* _WORK ITEM_
Every line below that holds "clock" must be copied.

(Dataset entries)
####

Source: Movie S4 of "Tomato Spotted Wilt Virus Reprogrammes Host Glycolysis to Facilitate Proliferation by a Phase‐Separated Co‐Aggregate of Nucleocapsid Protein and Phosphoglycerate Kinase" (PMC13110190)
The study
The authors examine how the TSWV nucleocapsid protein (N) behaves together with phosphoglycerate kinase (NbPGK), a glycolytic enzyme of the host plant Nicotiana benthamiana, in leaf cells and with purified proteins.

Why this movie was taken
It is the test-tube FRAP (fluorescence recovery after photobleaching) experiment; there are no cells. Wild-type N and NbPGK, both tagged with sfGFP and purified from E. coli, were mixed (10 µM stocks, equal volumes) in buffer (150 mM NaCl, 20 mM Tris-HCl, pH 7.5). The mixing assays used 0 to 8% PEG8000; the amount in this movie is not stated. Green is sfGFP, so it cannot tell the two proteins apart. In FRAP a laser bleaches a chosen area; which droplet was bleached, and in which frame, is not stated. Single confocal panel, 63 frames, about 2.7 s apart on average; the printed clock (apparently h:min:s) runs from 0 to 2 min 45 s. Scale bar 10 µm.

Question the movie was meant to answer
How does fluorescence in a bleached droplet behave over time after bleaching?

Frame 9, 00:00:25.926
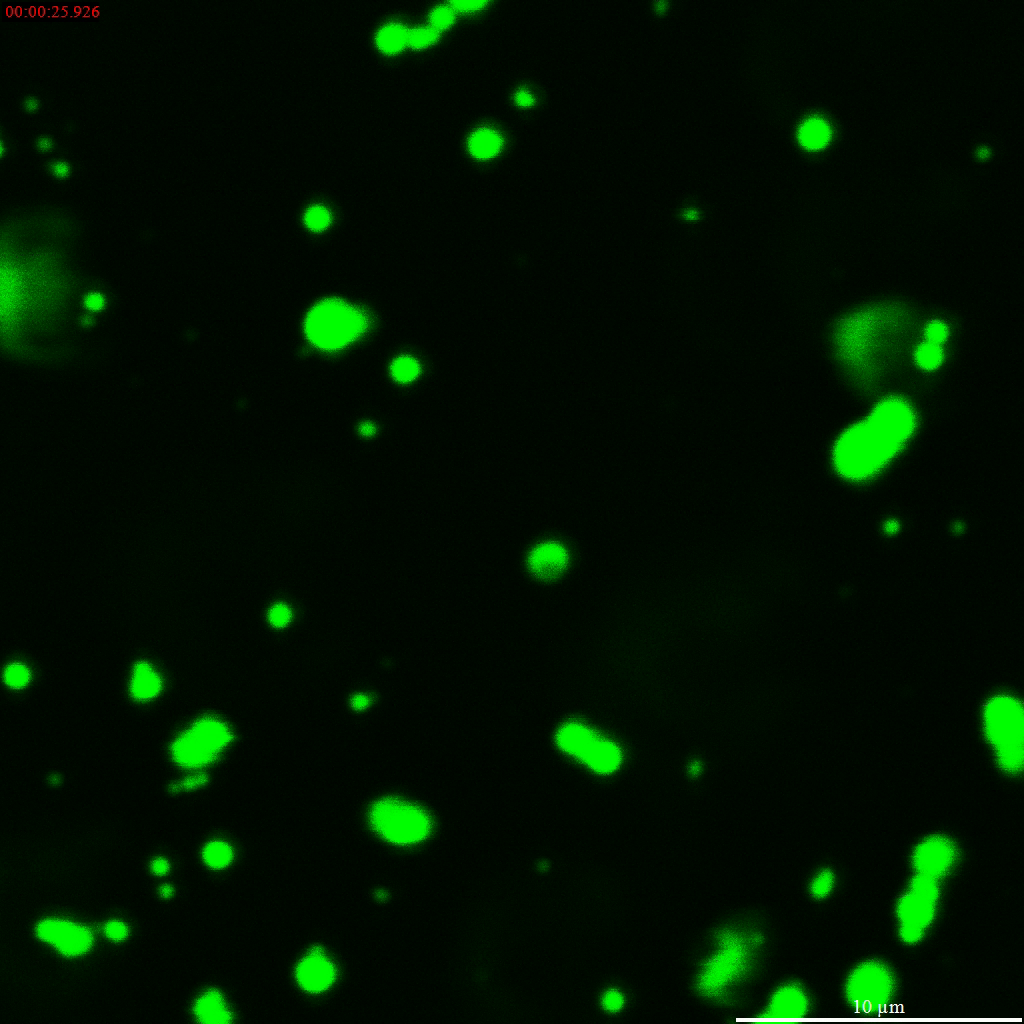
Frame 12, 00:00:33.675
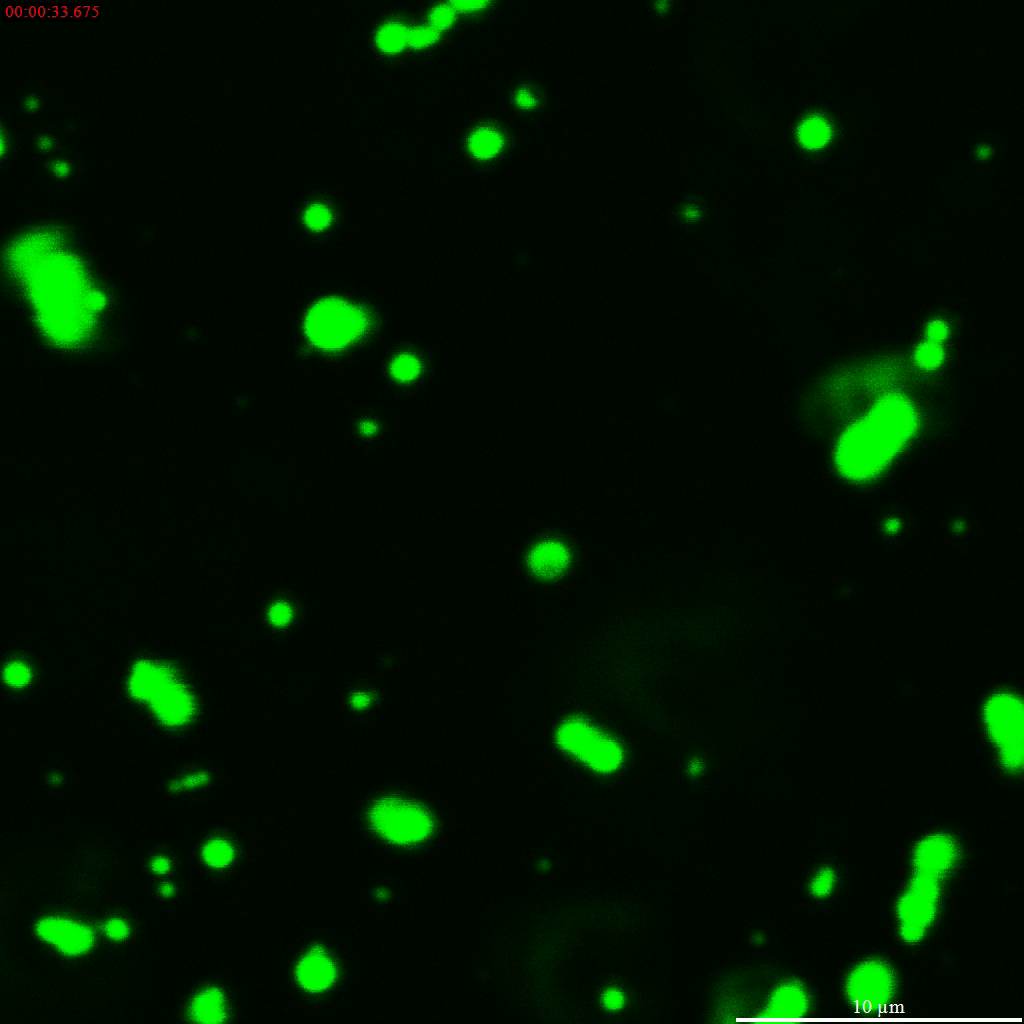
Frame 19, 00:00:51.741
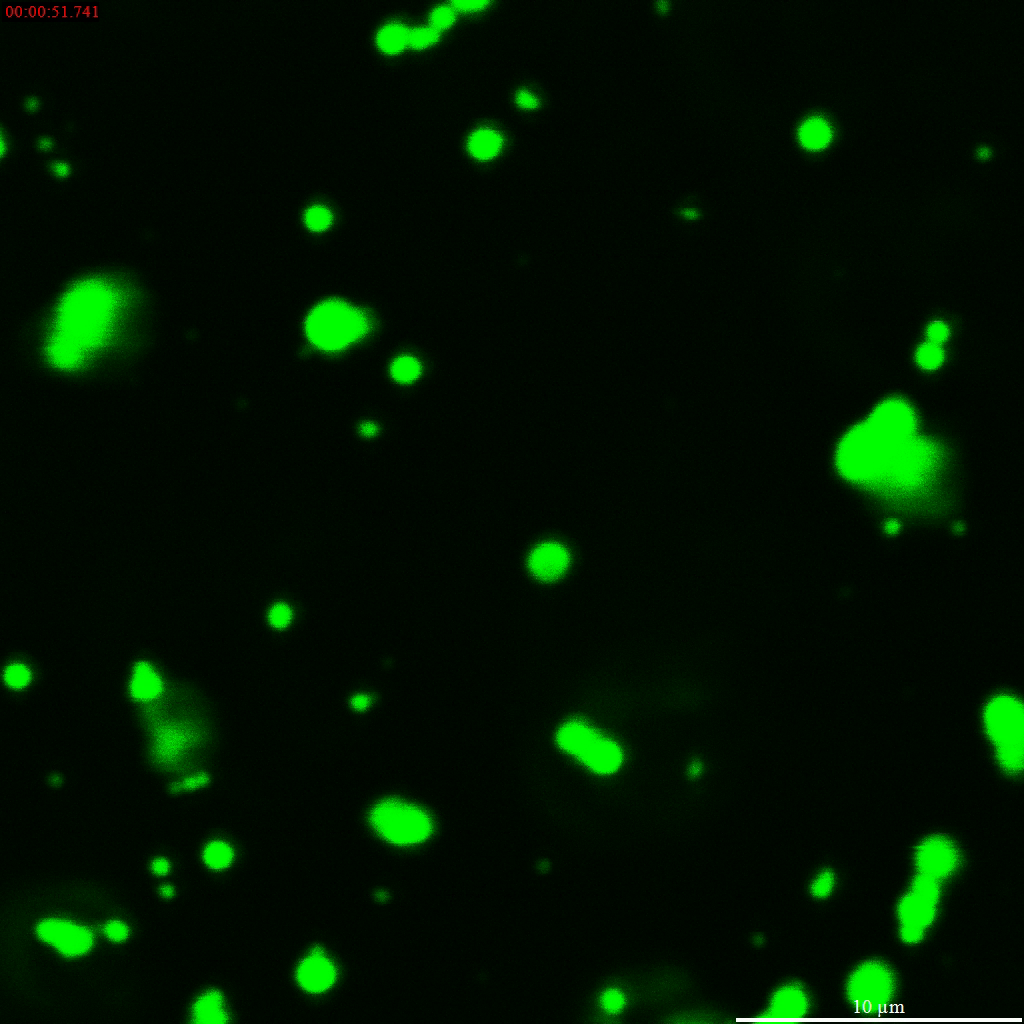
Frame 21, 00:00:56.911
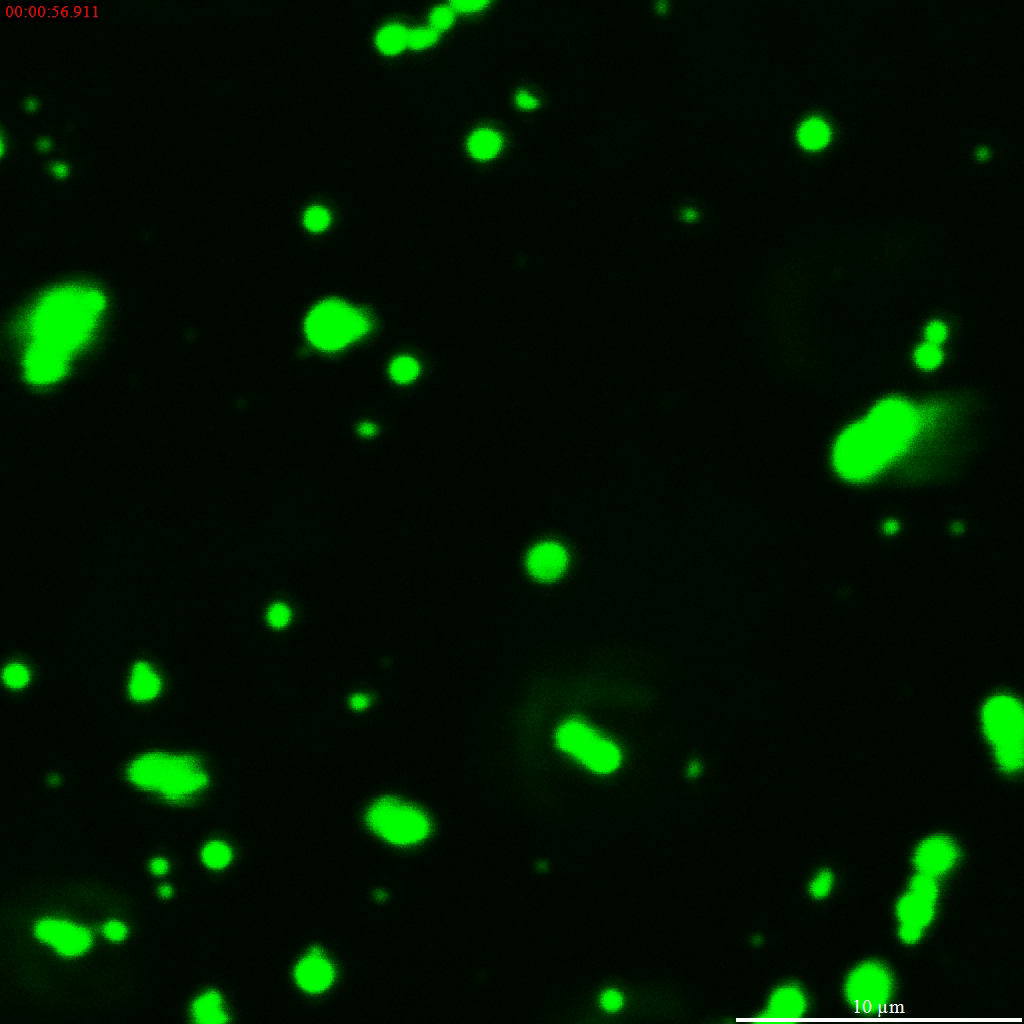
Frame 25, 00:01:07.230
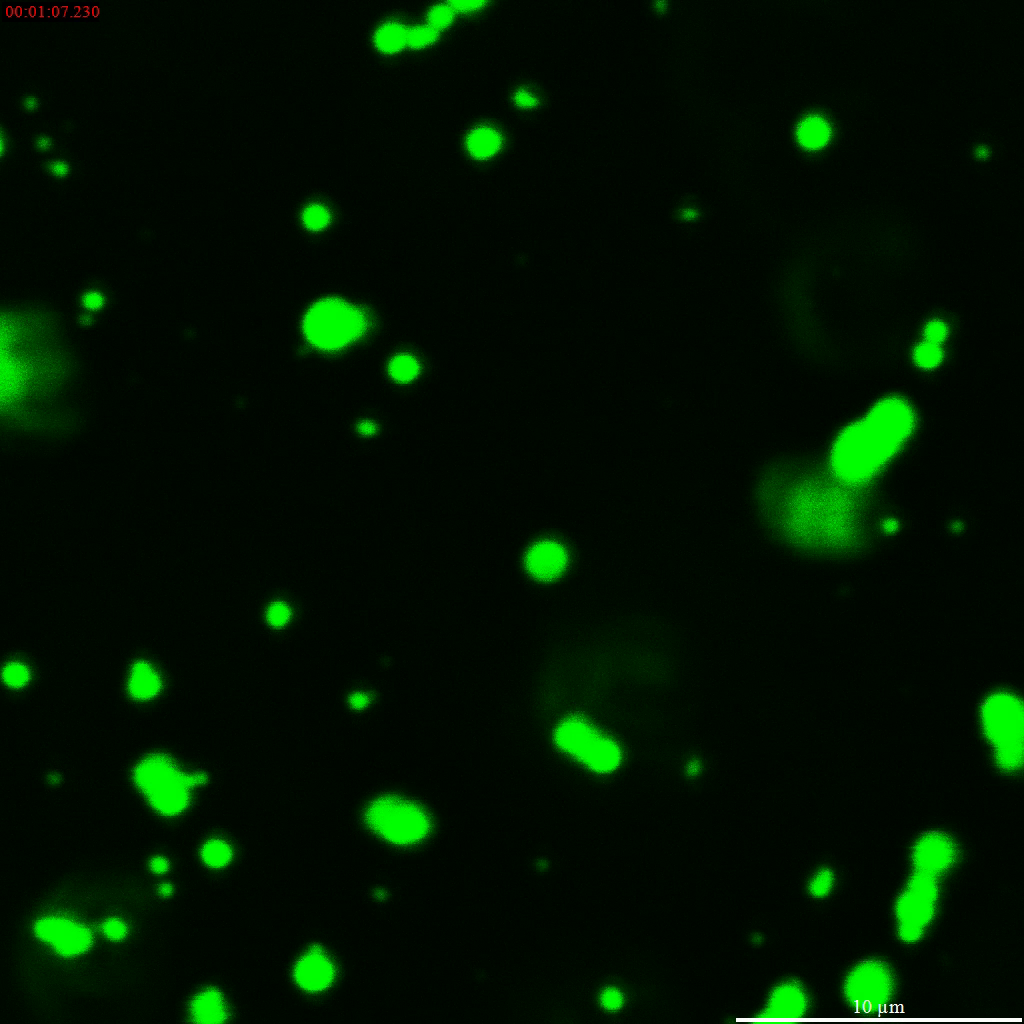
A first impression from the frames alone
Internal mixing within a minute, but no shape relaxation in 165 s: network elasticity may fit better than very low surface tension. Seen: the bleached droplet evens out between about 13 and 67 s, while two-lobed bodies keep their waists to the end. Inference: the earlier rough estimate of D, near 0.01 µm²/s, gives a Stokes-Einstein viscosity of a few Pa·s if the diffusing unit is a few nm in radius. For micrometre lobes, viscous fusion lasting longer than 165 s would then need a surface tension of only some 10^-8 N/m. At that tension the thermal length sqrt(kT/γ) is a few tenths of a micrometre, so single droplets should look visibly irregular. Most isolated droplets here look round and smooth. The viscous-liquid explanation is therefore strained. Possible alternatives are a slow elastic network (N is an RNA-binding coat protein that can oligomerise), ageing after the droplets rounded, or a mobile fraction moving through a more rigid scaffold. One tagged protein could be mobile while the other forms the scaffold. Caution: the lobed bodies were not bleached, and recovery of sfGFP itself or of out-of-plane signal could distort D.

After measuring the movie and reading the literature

####

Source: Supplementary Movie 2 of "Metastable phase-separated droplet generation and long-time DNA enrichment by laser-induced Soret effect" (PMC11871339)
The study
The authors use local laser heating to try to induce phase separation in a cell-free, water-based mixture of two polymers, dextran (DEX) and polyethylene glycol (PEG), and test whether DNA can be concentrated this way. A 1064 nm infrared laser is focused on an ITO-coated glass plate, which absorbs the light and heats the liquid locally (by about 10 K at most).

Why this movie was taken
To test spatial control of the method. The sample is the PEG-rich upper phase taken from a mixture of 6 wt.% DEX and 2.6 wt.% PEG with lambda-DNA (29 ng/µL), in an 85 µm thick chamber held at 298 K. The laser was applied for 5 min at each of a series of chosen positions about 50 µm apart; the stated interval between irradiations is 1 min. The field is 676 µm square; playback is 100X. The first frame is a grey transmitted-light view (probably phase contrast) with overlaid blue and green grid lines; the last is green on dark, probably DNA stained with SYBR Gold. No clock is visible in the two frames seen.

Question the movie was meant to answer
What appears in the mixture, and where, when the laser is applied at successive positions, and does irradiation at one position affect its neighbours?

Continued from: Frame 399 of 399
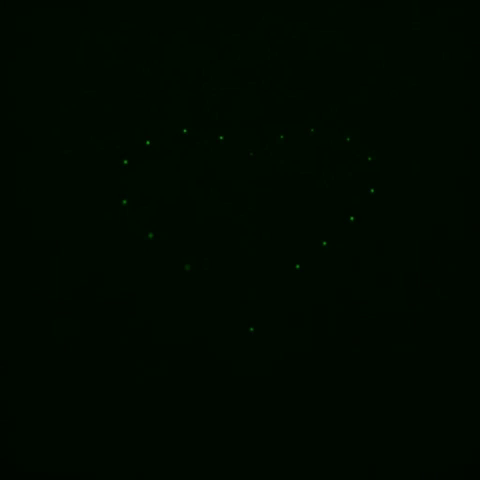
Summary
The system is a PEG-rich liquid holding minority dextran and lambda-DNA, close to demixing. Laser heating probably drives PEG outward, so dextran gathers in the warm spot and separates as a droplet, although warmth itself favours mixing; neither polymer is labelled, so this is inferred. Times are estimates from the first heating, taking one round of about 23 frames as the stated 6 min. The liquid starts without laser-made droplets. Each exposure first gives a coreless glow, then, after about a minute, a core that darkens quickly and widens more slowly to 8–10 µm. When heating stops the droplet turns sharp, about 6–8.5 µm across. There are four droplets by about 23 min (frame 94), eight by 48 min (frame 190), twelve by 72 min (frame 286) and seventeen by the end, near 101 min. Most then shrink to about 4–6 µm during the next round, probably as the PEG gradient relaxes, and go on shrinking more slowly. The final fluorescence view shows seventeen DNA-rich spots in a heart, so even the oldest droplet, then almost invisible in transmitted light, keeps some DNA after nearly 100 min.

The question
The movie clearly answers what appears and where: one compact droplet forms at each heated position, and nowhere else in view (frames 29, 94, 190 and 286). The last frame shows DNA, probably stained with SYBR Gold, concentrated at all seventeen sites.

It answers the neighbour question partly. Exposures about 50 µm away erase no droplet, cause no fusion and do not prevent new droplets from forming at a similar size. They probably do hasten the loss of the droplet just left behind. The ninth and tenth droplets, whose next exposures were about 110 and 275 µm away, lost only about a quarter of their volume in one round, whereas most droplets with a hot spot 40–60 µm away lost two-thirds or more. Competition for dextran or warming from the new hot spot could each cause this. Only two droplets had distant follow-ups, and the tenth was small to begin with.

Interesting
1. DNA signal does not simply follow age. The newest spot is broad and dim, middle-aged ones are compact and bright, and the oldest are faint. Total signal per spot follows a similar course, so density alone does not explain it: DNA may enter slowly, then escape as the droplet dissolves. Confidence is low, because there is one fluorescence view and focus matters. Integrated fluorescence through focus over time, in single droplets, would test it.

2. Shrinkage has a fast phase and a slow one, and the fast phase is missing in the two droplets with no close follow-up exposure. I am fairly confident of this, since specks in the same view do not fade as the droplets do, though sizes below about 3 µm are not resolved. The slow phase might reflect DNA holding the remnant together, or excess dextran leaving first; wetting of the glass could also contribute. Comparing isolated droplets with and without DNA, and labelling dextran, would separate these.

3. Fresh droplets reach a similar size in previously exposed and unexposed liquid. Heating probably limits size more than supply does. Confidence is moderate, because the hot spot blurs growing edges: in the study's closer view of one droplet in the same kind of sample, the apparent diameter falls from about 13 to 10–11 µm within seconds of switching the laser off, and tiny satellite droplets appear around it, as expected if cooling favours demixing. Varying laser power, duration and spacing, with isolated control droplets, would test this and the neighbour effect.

####

* _SOLUTION TO THIS PROBLEM_
It is the test-tube FRAP (fluorescence recovery after photobleaching) experiment; there are no cells. Wild-type N and NbPGK, both tagged with sfGFP and purified from E. coli, were mixed (10 µM stocks, equal volumes) in buffer (150 mM NaCl, 20 mM Tris-HCl, pH 7.5). The mixing assays used 0 to 8% PEG8000; the amount in this movie is not stated. Green is sfGFP, so it cannot tell the two proteins apart. In FRAP a laser bleaches a chosen area; which droplet was bleached, and in which frame, is not stated. Single confocal panel, 63 frames, about 2.7 s apart on average; the printed clock (apparently h:min:s) runs from 0 to 2 min 45 s. Scale bar 10 µm.
To test spatial control of the method. The sample is the PEG-rich upper phase taken from a mixture of 6 wt.% DEX and 2.6 wt.% PEG with lambda-DNA (29 ng/µL), in an 85 µm thick chamber held at 298 K. The laser was applied for 5 min at each of a series of chosen positions about 50 µm apart; the stated interval between irradiations is 1 min. The field is 676 µm square; playback is 100X. The first frame is a grey transmitted-light view (probably phase contrast) with overlaid blue and green grid lines; the last is green on dark, probably DNA stained with SYBR Gold. No clock is visible in the two frames seen.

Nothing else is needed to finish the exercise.